2025 ICD-10-CM code E10.39

Type 1 diabetes mellitus with other diabetic ophthalmic complication. This code is used for ophthalmic complications not otherwise specified.

It is essential to use additional codes to specify the exact nature of the ophthalmic complication when known. If the specific complication is documented, the corresponding code should be used instead of E10.39.

Medical necessity for the use of this code is established when the ophthalmic complication is clearly documented as being related to the patient's Type 1 diabetes.Documentation should support the need for diagnostic testing or treatment.

Clinicians should document the specific ophthalmic complication(s) present in patients with Type 1 diabetes.Diagnosis is based on history, physical examination, and diagnostic tests such as ophthalmoscopy, tonometry, and others. Treatment may include laser photocoagulation, vitrectomy, surgery, and medications.

IMPORTANT:Use additional codes to identify specific manifestations, such as diabetic glaucoma (H40-H42).

In simple words: This code is used when someone with Type 1 diabetes has eye problems related to their diabetes, but those problems aren't covered by a more specific code.Type 1 diabetes can cause eye damage because the body doesn't make enough insulin to control blood sugar.

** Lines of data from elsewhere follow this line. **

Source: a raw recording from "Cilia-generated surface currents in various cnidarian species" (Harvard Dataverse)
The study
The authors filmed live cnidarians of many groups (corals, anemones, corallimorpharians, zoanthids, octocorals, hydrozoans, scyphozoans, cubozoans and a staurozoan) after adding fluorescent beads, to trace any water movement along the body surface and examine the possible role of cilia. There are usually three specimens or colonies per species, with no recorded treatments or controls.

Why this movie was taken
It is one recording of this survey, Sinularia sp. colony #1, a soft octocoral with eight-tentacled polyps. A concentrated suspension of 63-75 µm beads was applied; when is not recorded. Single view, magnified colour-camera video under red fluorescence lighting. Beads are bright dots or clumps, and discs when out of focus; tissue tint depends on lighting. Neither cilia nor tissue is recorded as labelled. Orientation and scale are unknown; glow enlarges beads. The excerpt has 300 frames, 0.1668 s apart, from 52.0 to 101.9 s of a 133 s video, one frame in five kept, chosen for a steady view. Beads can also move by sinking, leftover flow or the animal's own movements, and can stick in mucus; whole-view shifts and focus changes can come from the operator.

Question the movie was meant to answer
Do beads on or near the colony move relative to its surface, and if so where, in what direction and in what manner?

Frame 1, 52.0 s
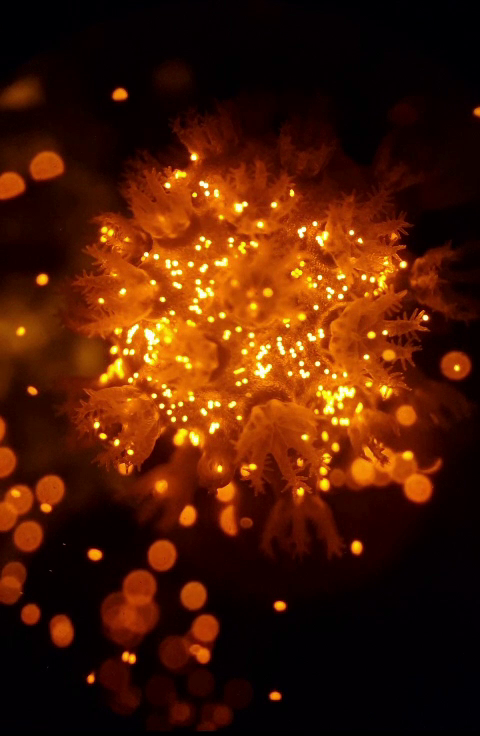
This Sinularia colony is a community of small polyps set in a shared fleshy tissue, the coenenchyme. In octocorals generally, the coenenchyme is stiffened by calcareous sclerites and threaded with canals that link the polyps' gut cavities. Each polyp bears eight tentacles fringed with pinnules, which widen the surface for catching particles and exchanging gas, around a mouth leading to a pharynx with a ciliated groove, the siphonoglyph, that drives water inward. Cilia on outer epithelia can also move water and mucus in many cnidarians. Whether they do so on this colony's surface is what the beads test. At 63-75 µm they are large and prone to settling, so only sustained travel relative to the tissue, in a consistent direction, would suggest surface transport.

The colony is now open and apparently undisturbed: many polyps around its margin are extended, with tentacles spread and pinnules resolved, while some central ones show less of their crowns, either because they face the viewer or are partly closed. Beads lie mainly on the coenenchyme between polyps, singly and in dense clumps, with fewer on tentacles. They probably settled there and may be held by mucus. Blurred beads beyond the colony lie at other depths. One frame cannot reveal flow.

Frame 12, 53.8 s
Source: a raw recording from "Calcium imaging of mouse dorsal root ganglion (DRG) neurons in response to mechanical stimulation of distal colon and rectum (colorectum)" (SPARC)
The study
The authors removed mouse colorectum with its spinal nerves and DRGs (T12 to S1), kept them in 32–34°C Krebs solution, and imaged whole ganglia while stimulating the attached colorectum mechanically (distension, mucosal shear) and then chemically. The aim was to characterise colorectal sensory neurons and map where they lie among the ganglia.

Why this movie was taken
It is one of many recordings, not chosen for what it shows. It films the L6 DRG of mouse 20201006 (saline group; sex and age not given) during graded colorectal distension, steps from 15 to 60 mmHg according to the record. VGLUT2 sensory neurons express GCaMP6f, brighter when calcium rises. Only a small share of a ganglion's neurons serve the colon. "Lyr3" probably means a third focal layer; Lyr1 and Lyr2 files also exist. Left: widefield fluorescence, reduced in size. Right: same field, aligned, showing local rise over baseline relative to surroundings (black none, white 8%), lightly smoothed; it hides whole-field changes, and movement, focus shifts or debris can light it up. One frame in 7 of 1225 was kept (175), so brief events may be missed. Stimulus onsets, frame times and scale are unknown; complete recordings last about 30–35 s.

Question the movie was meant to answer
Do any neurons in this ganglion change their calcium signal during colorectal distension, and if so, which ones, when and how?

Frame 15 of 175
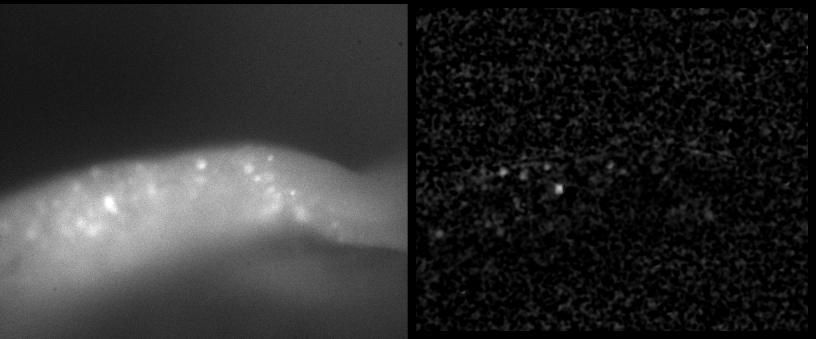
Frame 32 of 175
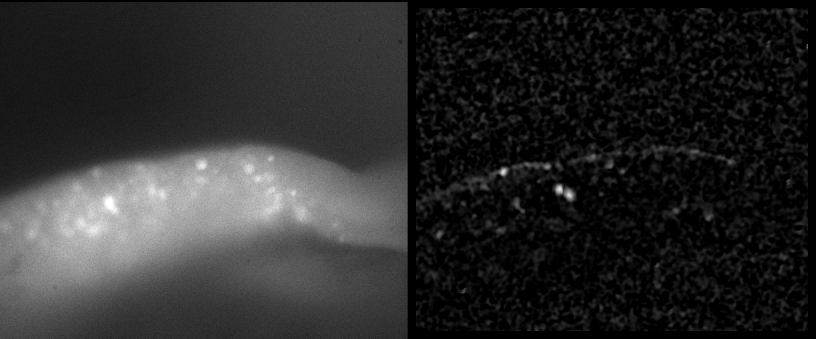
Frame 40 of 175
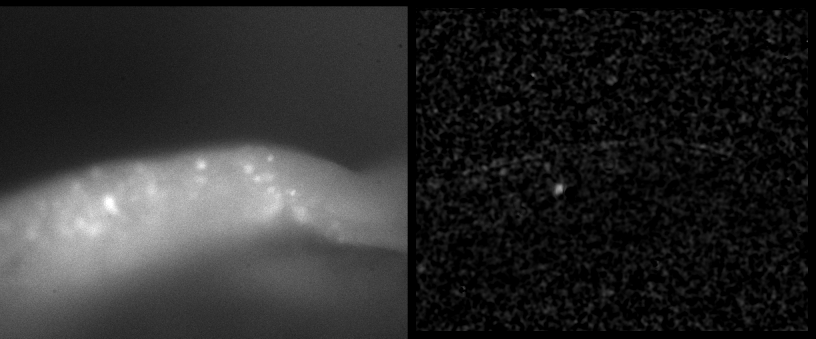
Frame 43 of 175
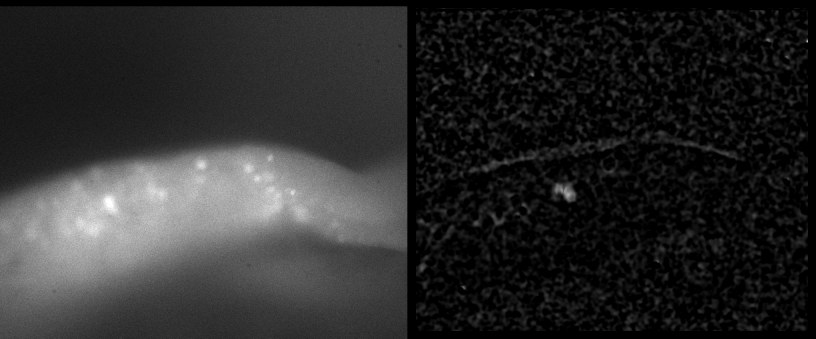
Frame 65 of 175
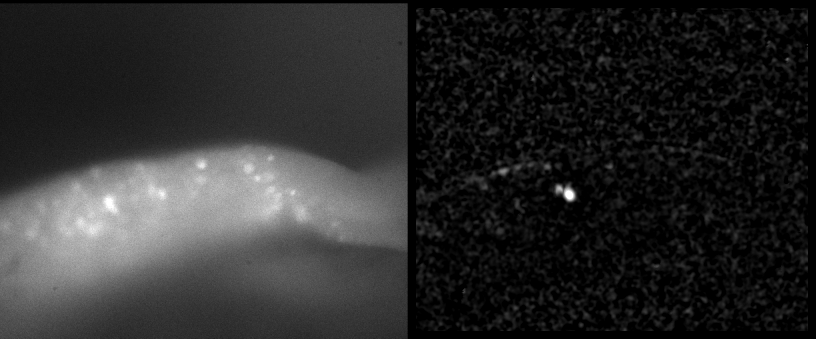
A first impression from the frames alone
One neuron takes up and clears calcium in step with the ganglion's repeated displacements. Seen: this soma rises from about frame 9, 41 and 75, just after the ganglion shifts at 8, 40 and 73. It falls from about 35, 68, 100 and 132, just after the returns at 32, 65, 97 and 130. It keeps rising or holding while the tissue lies still, and its touching partner does not copy it. Knowledge: sustained spiking under stretch gives a maintained GCaMP signal in slowly adapting colorectal afferents. Inference: it is probably a low-threshold, slowly adapting distension afferent. Pressure was not recorded, and the pull on the nerve could itself excite the cell.

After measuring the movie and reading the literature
One ganglion neuron tracks repeated colon distension
In a mouse sensory ganglion still wired to the colon, one nerve cell's calcium signal rose after 7 of 8 tissue shifts in two recordings, and fell after all 8 shifts ended, as expected of a stretch-sensing colon neuron, but a third recording showed almost no response at the same place.

What could not be tested comes first. No pressure trace is available, nobody pulled the nerve without distending the gut, this cell has no shear recording, and only one frame in seven was kept. Cause is therefore inferred. One result also goes against the claim: at the matching place in a third recording, Lyr1, there is no sustained response to any of four displacements.

In this movie the ganglion is displaced four times, further each time. One soma near the rim, B, brightens during displacements and dims between them. Each displacement also changes focus, and many somata step abruptly. Judging only periods when tissue is still, B rises after 3 of 4 displacements, beyond all but two of 1,078 control points in the first and beyond all in the next two. It falls after 4 of 4, beyond every control. After the fourth displacement it shows no fresh rise, and it sags late in the third hold. Its touching partner does not copy it.

Lyr2 films the same ganglion at another depth. Landmarks place B within one pixel of a responder. There it rises after 4 of 4 displacements, beyond all 999 controls, and falls after 4 of 4, though less distinctly in the second rest (14 controls beyond). Displacement sharpens Lyr2 but blurs Lyr3, so one focus artefact cannot brighten B in both. In Lyr1 there is one clear brief transient, just after a late first displacement. The total is 7 of 8 rises in two recordings, 7 of 12 in three.

Averaging or preparation could not easily produce this. The traces come from the deposited fluorescence, reduced and aligned but not smoothed in time; controls had the same processing. Keeping one frame in seven could hide brief firing, and widefield light from other depths could dilute amplitudes.

The best explanation is a distension-sensitive colorectal afferent, about 0.85 likely. Published protocols use four 5-second pressure steps and define low-threshold muscular neurons as responding to all four. B responds from the first displacement in two recordings, but class and mechanism remain untested. Sustained firing is plausible only: two Lyr2 holds are flat or falling, decay outlasts the rests, and the source paper warns against reading firing from large transients. Traction on the nerve remains possible.

Such neurons are known: Guo 2019 classified 791 and Bian 2021 another 456. Another mouse's L6 movie has two comparable but not identical cells among five spots checked. What is left as new is one cell's uneven response across three recordings, and depth or stimulus timing may explain that. The finding is sound for one cell, and expected.

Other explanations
1. Movement or focus artefact (about 0.03). For: sharpness and many somata step at every transition; nothing sustained in Lyr1. Against: still-period changes up to z 32 beyond all controls; same polarity with opposite focus direction. It does explain the rises just at the returns (32, 65, 97, 130) and part of the low step-4 level.
2. Traction on nerve or ganglion excites the cell, not the gut wall (about 0.08). For: B follows displacement, and pressure is not logged, so they are inseparable here. Against, weakly: step 4 moves the ganglion most and gives no fresh rise in Lyr3; other cells prefer other steps (Lyr1 x 189, y 167 mainly steps 3-4).
3. Spontaneous firing by coincidence (about 0.02). For: unprompted or delayed activity exists, such as A rising 13 points after the last step in Lyr1. Against: 7 of 8 rises and 8 of 8 falls in two recordings.
4. Light from A (below 0.01). Against: A does not share the pattern.
5. Phasic firing plus slow calcium clearance, a rival to slow adaptation within the main explanation, not to distension sensitivity (about 0.4 against 0.6 for sustained firing). For: decay constant about 24-28 frames, longer than the rests; flat or sagging holds in Lyr2; brief transients in Lyr1. Against: B climbs throughout most of Lyr3 holds 1 and 2. Not decidable without spikes.
6. In Lyr1 the cell is out of focus or its step arrived differently, rather than silent: untested. The first and third displacements came late there.

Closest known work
PMC6513768 (Guo 2019; opened), the nearest: same group, mouse line, L6 DRG and 15-60 mmHg 5-s steps; 791 neurons, 34% of L6 afferents low-threshold muscular; the Figure 3B caption describes GCaMP responses to graded distension. Same: kind of cell and response. Differs: no individual cell followed across focal layers in the text read. What is left as new: only that one cell's response differs between three recordings, which depth and stimulus timing may explain.
PMC7991386 (Bian 2021; opened): same preparation and displacement problem, 456 colorectal neurons, same classes. Differs: this mouse or cell not identifiable in the text read.
PMC4569744 (not opened; title and opening only): deforming neurites and somata can excite cultured enteric neurons; a lead for the traction rival, in another cell type.

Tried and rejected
Right-panel intensity as the measure: clipped, smoothed, contaminated by focus; replaced by raw soma over surround. Grading with displacement: not found. Partner A as copy or bleed source: rejected. My first claim that Lyr1 supports the timing was too strong: one transient is clear (frames 26-28, z 5.4, 0.1% of controls beyond), one moderate (115-117, z 3.5), others z 1.8-2.3, and still-period windows show no step response. My claim that Lyr2 alone defeats focus was also too strong, since focus brightens somata there too. Layout split of the two other-mouse movies in a check was wrong (panels are stacked); redone in a check. The one-factor focus correction is rough and no conclusion rests on it alone. No later paper from this dataset found.

Type 1 diabetes mellitus with other diabetic ophthalmic complications refers to eye disease resulting from type 1 diabetes.It encompasses a range of eye conditions that aren't specifically represented by other codes within the E10.3 category. Type 1 diabetes is a chronic autoimmune disease where the pancreas doesn't produce enough insulin, leading to high blood glucose levels that can damage the eyes.

Example 1: A patient with Type 1 diabetes presents with blurred vision and floaters but does not have retinopathy, cataracts or macular edema. After examination, the ophthalmologist diagnoses vitreous hemorrhage as the cause of the symptoms., A patient with Type 1 diabetes has recurrent corneal erosions and persistent dry eye, which are documented as being related to their diabetic condition. These conditions are not captured by other more specific codes., A patient with long-standing Type 1 diabetes presents with diplopia and ptosis. Examination reveals cranial nerve palsy affecting extraocular muscles, deemed to be a result of microvascular complications from the diabetes.

Documentation should clearly specify the type of diabetes (Type 1) and the specific ophthalmic complications observed. Any associated symptoms, diagnostic test results, and treatment plans should also be documented.